El principal acusado es el cabo Gabriel Alejandro Vivas (40), para quien el fiscal Marcelo Novillo solicitó una pena de 4 años y seis meses de prisión efectiva por el delito de homicidio culposo doblemente agravado y lesiones culposas, por el uso de arma de fuego y porque el disparo ocurrió en el marco de un espectáculo deportivo.

El restante imputado es el comisario mayor (retirado) Juan Carlos Brito (54), para quien el fiscal requirió una condena de 3 años y medio de prisión por vejaciones agravadas y mal desempeño de la función pública. Ambos están libres.

Plomo contra la gente

El drama se desencadenó en la tarde del 16 de abril de 2005, cuando el partido ya había terminado y las parcialidades de ambos equipos de retiraban del ex Estadio Córdoba.

En esas circunstancias, se produjo una pelea entre hinchas de Belgrano y Talleres. La Policía reprimió, lo que dio lugar a un cruce con hinchas de la “T”, cerca del río Suquía.

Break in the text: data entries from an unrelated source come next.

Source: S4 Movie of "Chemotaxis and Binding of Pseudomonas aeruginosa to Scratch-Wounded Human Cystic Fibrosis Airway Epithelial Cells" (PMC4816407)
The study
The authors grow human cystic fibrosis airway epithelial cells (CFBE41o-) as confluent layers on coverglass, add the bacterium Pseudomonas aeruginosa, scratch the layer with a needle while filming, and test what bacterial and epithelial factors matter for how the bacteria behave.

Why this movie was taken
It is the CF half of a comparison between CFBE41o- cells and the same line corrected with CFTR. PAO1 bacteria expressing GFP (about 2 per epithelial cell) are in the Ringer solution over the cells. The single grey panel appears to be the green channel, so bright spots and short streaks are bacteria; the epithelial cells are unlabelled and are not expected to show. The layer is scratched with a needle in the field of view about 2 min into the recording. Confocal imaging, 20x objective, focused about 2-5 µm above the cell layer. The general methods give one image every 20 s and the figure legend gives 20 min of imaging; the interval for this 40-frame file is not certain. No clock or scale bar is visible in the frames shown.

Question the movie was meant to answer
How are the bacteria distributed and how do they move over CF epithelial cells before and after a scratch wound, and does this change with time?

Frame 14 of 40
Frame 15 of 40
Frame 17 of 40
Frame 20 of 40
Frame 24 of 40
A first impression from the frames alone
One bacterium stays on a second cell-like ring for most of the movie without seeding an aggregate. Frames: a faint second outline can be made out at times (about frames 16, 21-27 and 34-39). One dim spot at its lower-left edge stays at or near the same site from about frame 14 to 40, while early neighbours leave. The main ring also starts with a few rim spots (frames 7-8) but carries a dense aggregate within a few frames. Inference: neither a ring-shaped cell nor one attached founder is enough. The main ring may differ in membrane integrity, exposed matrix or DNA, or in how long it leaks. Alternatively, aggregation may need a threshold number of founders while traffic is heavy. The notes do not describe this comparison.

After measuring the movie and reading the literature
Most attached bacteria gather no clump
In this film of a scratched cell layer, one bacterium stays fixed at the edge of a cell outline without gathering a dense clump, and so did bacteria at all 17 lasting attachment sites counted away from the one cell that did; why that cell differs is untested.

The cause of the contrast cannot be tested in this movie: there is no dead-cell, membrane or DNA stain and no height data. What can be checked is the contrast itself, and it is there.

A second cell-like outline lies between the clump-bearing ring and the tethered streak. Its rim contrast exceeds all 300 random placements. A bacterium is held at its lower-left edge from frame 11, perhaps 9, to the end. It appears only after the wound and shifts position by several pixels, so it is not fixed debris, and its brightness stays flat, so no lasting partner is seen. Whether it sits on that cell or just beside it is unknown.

Los uniformados tenían órdenes de reprimir con escopetas cargadas con cartuchos con balas de goma. Sin embargo, al menos un efectivo tiró con un cartucho que tenía perdigones de plomo. Algunos plomos dieron en el cuerpo de Jorge Castro, quien observaba los incidentes y murió al poco rato.

Según la causa, quien tiró fue el cabo Vivas. También se lo acusa de haber herido a los hinchas Sergio Kowalewsky, Marcelo Castillo y a su hijo Lucas.

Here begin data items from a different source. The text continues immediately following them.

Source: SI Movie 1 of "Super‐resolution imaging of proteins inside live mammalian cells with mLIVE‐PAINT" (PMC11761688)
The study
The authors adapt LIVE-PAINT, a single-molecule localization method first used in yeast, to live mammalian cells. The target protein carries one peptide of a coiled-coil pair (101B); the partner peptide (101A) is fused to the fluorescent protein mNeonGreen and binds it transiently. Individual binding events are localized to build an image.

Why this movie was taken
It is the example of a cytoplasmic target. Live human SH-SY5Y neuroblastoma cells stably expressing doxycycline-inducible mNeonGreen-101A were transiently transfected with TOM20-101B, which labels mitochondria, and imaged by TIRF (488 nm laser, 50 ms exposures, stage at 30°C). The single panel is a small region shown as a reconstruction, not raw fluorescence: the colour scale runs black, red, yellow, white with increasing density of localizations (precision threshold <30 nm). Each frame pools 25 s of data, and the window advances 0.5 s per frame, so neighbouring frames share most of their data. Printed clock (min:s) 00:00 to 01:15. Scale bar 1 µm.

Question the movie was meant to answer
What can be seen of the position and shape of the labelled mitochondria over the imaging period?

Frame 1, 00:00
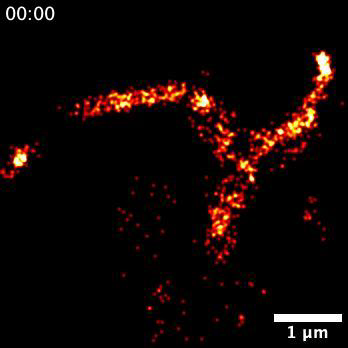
The system is the mitochondrial network of a live neuroblastoma cell, outlined by TOM20, an import receptor anchored in the outer membrane with its main domain facing the cytosol. That orientation should leave the 101B tag accessible to cytosolic mNeonGreen-101A. Each transient binding marks a point on the organelle surface, and exchange with unbound probe can renew the signal. Mitochondria are generally mobile tubules, pulled along the cytoskeleton by motors and remodelled by fusion and fission. The experiment asks whether probe exchange can follow their position and shape over about a minute.

At the start, the mitochondria near the coverslip are elongated. Three arms, roughly 0.3–0.4 µm wide, converge in a Y, and the upper-left arm bends into a segment about 1.5 µm long. This could be one branched mitochondrion or separate tubules touching or overlapping; one reconstruction cannot show whether their membranes are continuous. The narrow gap at the bend could be a real break, a stretch lifted out of the TIRF field, or too few binding events. Dense patches at the bend and far tip may reflect more TOM20, membrane closer to the glass, or a part that stayed still during the 25 s pooled here. Scattered localizations below the Y are too sparse to define an organelle.

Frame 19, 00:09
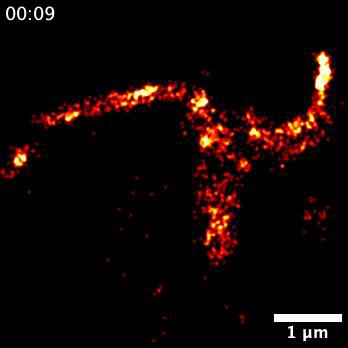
The mitochondria are changing shape locally. The left tubule's free end reaches about 0.5 µm farther outward, mostly by 00:06. New binding gathers at this advancing end and near the bend, while the stretch between gains almost none and rests on older data. A motor pulling the tip along a microtubule could probably do this; in other mammalian cells KIF5B extends thin mitochondrial tubules that can also retract (PMC7478960). Membrane settling into the TIRF field, or a separate piece moving outward, would look similar. The small cluster beyond that tip gains no new binding, so its stillness says nothing about stage drift.

At the Y, the tubules rearrange. New binding follows two separate paths. One runs from the bend straight into the lower arm, whose upper part now lies about 0.3 µm toward the left tubule's side of its old course. The other follows the right arm, whose inner end has moved away from the old meeting point and whose curve sharpens. The old junction spot gains no binding, so it is a fading trace of where membrane was. This could be fission, but touching tubules sliding apart or a bridge leaving the TIRF field fits equally well. About two-thirds of the localizations are shared with 00:00, so the broadened stretches may combine old and new positions.

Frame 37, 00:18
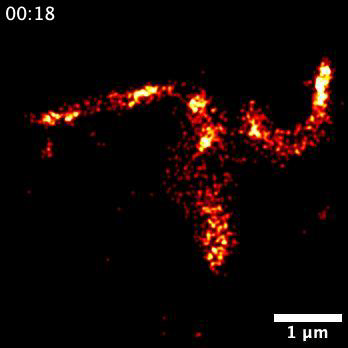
The right-hand mitochondrion now looks separate from its neighbours. The last junction spot is gone by 00:12, and by 00:18 only sparse localizations remain in a gap of roughly 0.3–0.4 µm. With little new binding there, the bridge has probably left the TIRF field or parted, but fission and touching tubules sliding apart still cannot be distinguished. The same tubule settles into a deeper U as its inner-side strand fades and the outer one persists, so the earlier breadth was probably two successive positions pooled together. Its far tip draws back about 0.1 µm.

The lower arm begins to bow. From about 00:11 new binding along its upper part lies some 0.4 µm to the left tubule's side of its earlier course, while its end advances about 0.1 µm. The stretch looks only faintly spread because older localizations still mark the straight path, but the membrane has probably already buckled or been pulled sideways. The bend still receives some binding in the same place, so this is local remodelling rather than drift.

The small cluster beyond the left tip vanishes by 00:16 as its localizations expire without renewal. Binding at the tubule's outer end stops by about 00:14, and a faint spot begins below it by 00:17.

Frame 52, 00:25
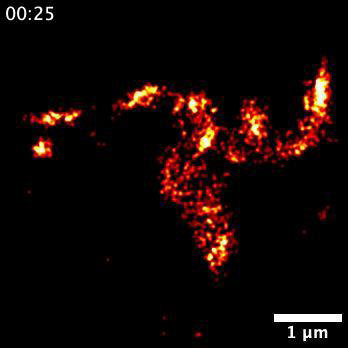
The mitochondrial network keeps remodelling. The upper part of the lower arm bows farther: new binding now falls about 0.2 µm beyond that of the previous interval and builds a curved edge running back toward the junction, while localizations along the old straighter course thin. The membrane is probably buckling or being pulled sideways, with old and new positions still pooled.

New binding also enters the gap beside the junction, first as a small spot by 00:20, then as a sparse strand toward the right tubule. This makes that tubule's separation less certain: membrane may have swung back or re-entered the TIRF field, and fusion is not shown. The tubule's densely labelled far end withdraws about 0.2 µm, mostly after 00:22, leaving a sparse tail at the old tip.

The left tubule loses its middle stretch, leaving a gap of roughly 0.5 µm as old localizations expire where almost no binding has entered since the start. Fission, lifting from the coverslip or sparse binding could explain it. A compact cluster builds about 0.5 µm below its tip. It began about two seconds after binding at that tip stopped, so a displaced end is plausible, though a separate small mitochondrion is not excluded.

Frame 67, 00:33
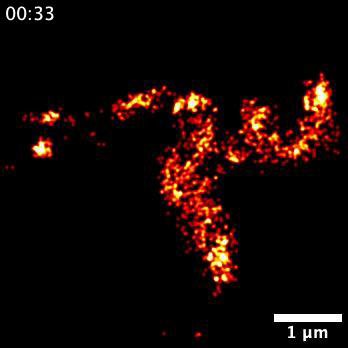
The lower mitochondrial arm keeps extending away from the junction: its densely labelled end advances about 0.2 µm, with a few localizations farther out by 00:32. Binding also fills in along the bowed upper stretch, so the bend is now a sustained shape, although about two-thirds of the data are still shared with 00:25. Motor pulling or more membrane settling into the TIRF field could explain both.

The right tubule's far tip withdraws another 0.2 µm, mostly by 00:28, while binding fills the base of its U. Its two limbs now look joined, so it is probably one curved organelle that is shortening or tilting at its tip. The link to the junction remains sparse.

The lower dense patch at the bend fades after 00:30 while the upper one strengthens. Its earlier steadiness may therefore have reflected a burst of binding, not a fixed TOM20-rich site. The left tubule's outer piece shrinks to a spot, through lifting, movement or sparse binding; fission is not shown.

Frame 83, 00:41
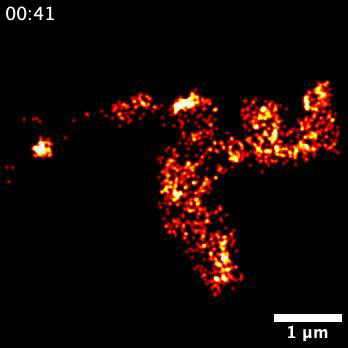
The right-hand mitochondrion is becoming a thicker, shallower U. Binding fills its base and broadens its inner limb toward the outer one, while its far tip thins and withdraws about 0.1 µm, mostly by 00:34. The tubule is probably being pulled or flexing, with more of its base entering the TIRF field. A modest chain of localizations now links it to the junction, further weakening my earlier reading of separation, although membrane continuity or fusion remains unproven.

The neck between the bend and junction fades early, as the right tubule gains signal. Probe loss alone would not explain this contrast; lifting, displacement or uneven binding could. The lower arm spreads leftward midway from about 00:37, and its end broadens without advancing, so its extension has paused.

The left tubule's outer spot fades to scattered localizations by about 00:37, and its inner piece thins away from the bend. The compact cluster below holds its place, but shared data could account for that.

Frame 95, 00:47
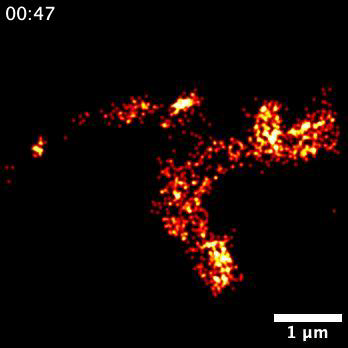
The right-hand mitochondrion is flattening from a U into a shallower, more compact shape. Its far tip thins and then loses its last dense patch between 00:45 and 00:46, so the well-labelled end now sits about 0.4 µm back. From 00:43, new binding builds a strand across the former hollow of the U. Meanwhile the inner limb's junction-facing side fades and its opposite side strengthens, a shift of roughly 0.1–0.2 µm. Expiring localizations explain the losses but not the new strand, so the membrane has probably bent or been pulled into a new position, with some tilting possible.

The bend's neck thins to scattered points, while the chain from junction to right tubule persists but gains little, so it may be partly older data. The lower arm's end grows denser without advancing, above a narrower waist; fission is not shown.

The compact cluster on the left shrinks mainly by 00:44–00:45, so its earlier stability was probably a brief binding burst retained by pooling rather than a settled small mitochondrion.

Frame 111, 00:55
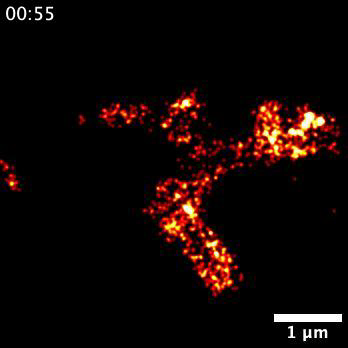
The mitochondrial network holds its overall layout while binding shifts along it. In the right tubule, a compact hotspot flares on the new strand, mostly by 00:49–00:51, and the base gains signal, while localizations at the old far tip expire. The organelle has kept its shorter, shallower form. The hotspot is probably repeated or prolonged probe binding at a few sites, or membrane pressed close to the glass, rather than newly imported TOM20.

New binding below the bend by 00:49–00:51 forms a sparse, hooked path toward the junction. The thinned neck may therefore have been displaced or poorly sampled rather than severed. The link from junction to right tubule thins, so its continuity remains unresolved.

The lower arm's waist fills and its end loses its dense excess without advancing, which weakens any case for fission there. A hotspot appears midway after 00:52.

The left cluster vanishes by 00:51, and another builds about 0.6 µm farther out; whether one object moved or two bound probe separately is unclear.

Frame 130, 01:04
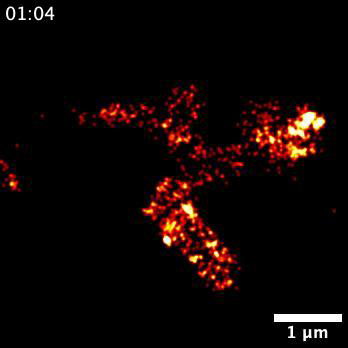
The mitochondria hold their layout, but new binding becomes scarce across the whole field. It falls after 00:56 to roughly a quarter of its earlier rate by 01:00–01:02, then only partly recovers. Fewer available probes or poorer detection near the coverslip could cause this, so thinning here is not by itself evidence that membrane left.

The right tubule's inner limb fades steadily from about 00:58, most strongly at its upper end, so little of the U remains. It received new binding until about 00:58, then declined with the rest, while a dense earlier set of localizations expired. Bending away or lifting from the TIRF field remains possible but is not needed. Its base persists more weakly. The existing hotspot on the strand pauses, then gains more binding after 01:01, perhaps at a few nearly stationary sites.

At the bend, the upper dense patch disperses by 01:00. It strengthened just after 00:30, so its loss fits a binding burst expiring from the 25 s pool rather than membrane leaving.

The stronger strand atop the lower arm thins, leaving two sparse tracks toward the right tubule, roughly 0.25–0.3 µm apart. They could be opposite edges of one tubule or separate membranes. The lower arm keeps its bow; a left-edge hotspot appears by 00:58. Its outer half gains very little new binding through most of the interval and thins without clearly retracting.

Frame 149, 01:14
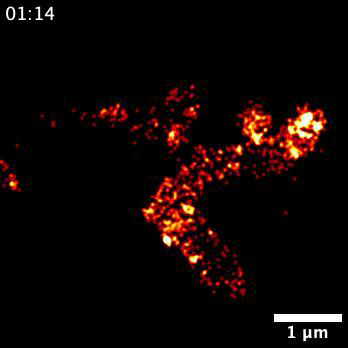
The right-hand mitochondrion regains a U-like outline. From about 01:07–01:09, new binding rebuilds its inner limb as a compact lobe about 0.4 µm wide, while localizations thin in the hollow beside the persistent hotspot. The lobe lies roughly 0.2 µm nearer the junction than the limb it replaces, so the membrane has probably flexed sideways. Binding recovers across the field at the same time, so the limb need not have left the coverslip while it was faint.

The two tracks linking this tubule to the lower arm gain binding, mostly in a burst after 01:11, and stay parallel about 0.25 µm apart. They now continue into the bowed upper arm, so I favour opposite edges of one outer membrane over separate tubules. Fusion is still not shown.

The lower arm's outer half fades sharply after 01:09, first along its right side. This is a dense older set of localizations expiring where little binding had entered since about 00:52. Binding there dropped while other parts were still well labelled, so that half probably lifted or shifted before the field-wide lull. Some new localizations return near its end after 01:12, reaching about 0.1 µm farther out, so membrane is still present there. The bend breaks into sparse patches without proving fission. Overall, the mitochondria kept their general layout while bending and repositioning locally.

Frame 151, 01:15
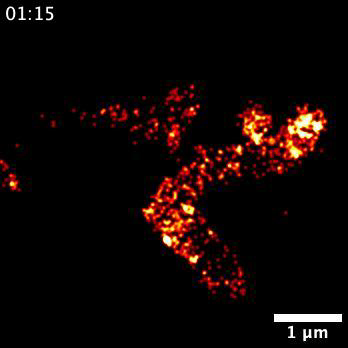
The mitochondria do not visibly change position or shape over this last second. The right tubule keeps its rebuilt U, the paired tracks still lead into the bowed lower arm, and that arm's outer half stays sparse with its end in place. About 96% of the localizations are shared with 01:14, so this stability says little about movement within that second.

The few differences fit ordinary turnover of the pooled data as probe binds and old localizations expire: the left tubule's remaining patch thins slightly, while a few points are added along the lower edge of the right tubule's base and the left edge of the lower arm.

Binding that continued to be recorded late in the movie shows that exchange could still outline the organelles after more than a minute. Over that time they probably flexed and shifted locally, by a few tenths of a micrometre in most places and up to about 0.8 µm at the right tubule's tip, but neither fission nor fusion was established.

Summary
TOM20-101B marks the mitochondrial outer membrane. Cytosolic mNeonGreen-101A binds it transiently, so successive binding events trace the organelles while exchange can renew the signal. At 00:00, three tubular arms met in a Y. By 00:09 new binding ran from the bend straight into the lower arm, and the right arm had become a separate path. The lower arm then bowed outward from about 00:11, and by 00:25 the left tubule showed a gap and a sparse link had returned between the right tubule and the junction. By 00:41 the lower arm's end lay about 0.5 µm farther out and the right tubule was a thicker U. Its tip lost its last dense patch by about 00:47, although little new binding had reached that tip since about 00:24. New binding fell across the whole field around 01:00 and then recovered, so the fading and return of the U's inner limb partly reflect binding rate. By 01:15, paired tracks joined the right tubule to the bowed arm, while the left tubule and the arm's outer half were sparse. Cytoskeletal pulling and membrane bending probably drove the movements, although tilting out of the TIRF field and uneven binding also contribute uncertainty.

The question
The movie answers this partly. The mitochondria stay elongated and keep their general neighbourhood, but they bend and reposition. Frames 00:00, 00:25 and 01:15 share no localizations, so they are the best comparison. Between the first and last, the right tip sits about 0.8 µm farther back, the lower arm's middle shifts sideways by roughly 0.7 µm, and its end lies about 0.5 µm farther out. Different parts move in different directions, which argues against simple stage drift. Pooling over 25 s delays apparent losses, so a stretch can look present for up to 25 s after its last binding; newly added localizations show movement sooner, as with the bowing arm. Membrane continuity, fission and fusion remain unresolved.

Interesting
1. The junction seems to change partners. New binding follows bend to lower arm up to 00:09, but right tubule to lower arm around 00:30–00:35 and again after 01:05. This could be remodelling, or tubules sliding past each other. Confidence is moderate for the change in path and low for a change in membrane continuity. Matrix photoactivation with 3D live imaging would test whether their contents are shared.

2. The lower arm looks wider late on, about 0.6 µm against 0.4 µm. Newly added localizations taken in 5 s batches still give about 0.5 µm late against 0.3–0.4 µm early, so pooled motion is probably not the whole reason. The linking tracks run parallel about 0.25 µm apart (01:04, 01:15). The tubule may be swelling, flattening or presenting more surface to the coverslip, with the tracks as its membrane edges. Confidence is moderate for the widening and low for swelling. A matrix marker and 3D imaging would help.

3. Compact hotspots appear and later fade, such as the bend patch at 00:41. They could be TOM20 clusters or prolonged binding at a few sites. The bend patch brightened in a few seconds and disappeared about 25 s later without renewal, so I favour binding bursts, with moderate confidence. Localization timestamps and a directly labelled TOM20 would separate these, and a non-binding probe would reveal background.

En medio de la represión, según el expediente, el comisario Brito le habría pegado con una escopeta a Castillo padre y, en vez de ayudarlo, lo insultó y lo dejó librado a su suerte, marchándose en un patrullero.

La familia del joven Castro, a través del abogado Daniel Quinteros, reclamó una pena de 8 años y 3 meses de cárcel para Vivas; mientras que el abogado Miguel Ortiz Pellegrini –representante de Castillo– solicitó 5 años y tres meses de prisión para Brito.

Los acusados se declararon inocentes. Sus defensores pidieron las absoluciones, tras desestimar las acusaciones y, básicamente, poner en duda que sus clientes fueran quienes cometieron los delitos atribuidos.

El juicio se sustancia en la Cámara 1ª del Crimen de Córdoba. El fallo se conocería a la mañana.  Demandas civiles

En el proceso oral y público, la familia de Jorge Castro reclamó una indemnización de 1.396.000 pesos, mientras que el sobreviviente Marcelo Castillo exigió al policía Brito una suma cercana al medio millón de pesos.

En caso de condenas, las indemnizaciones deben ser abonadas de forma solidaria entre los acusados y el Estado provincial.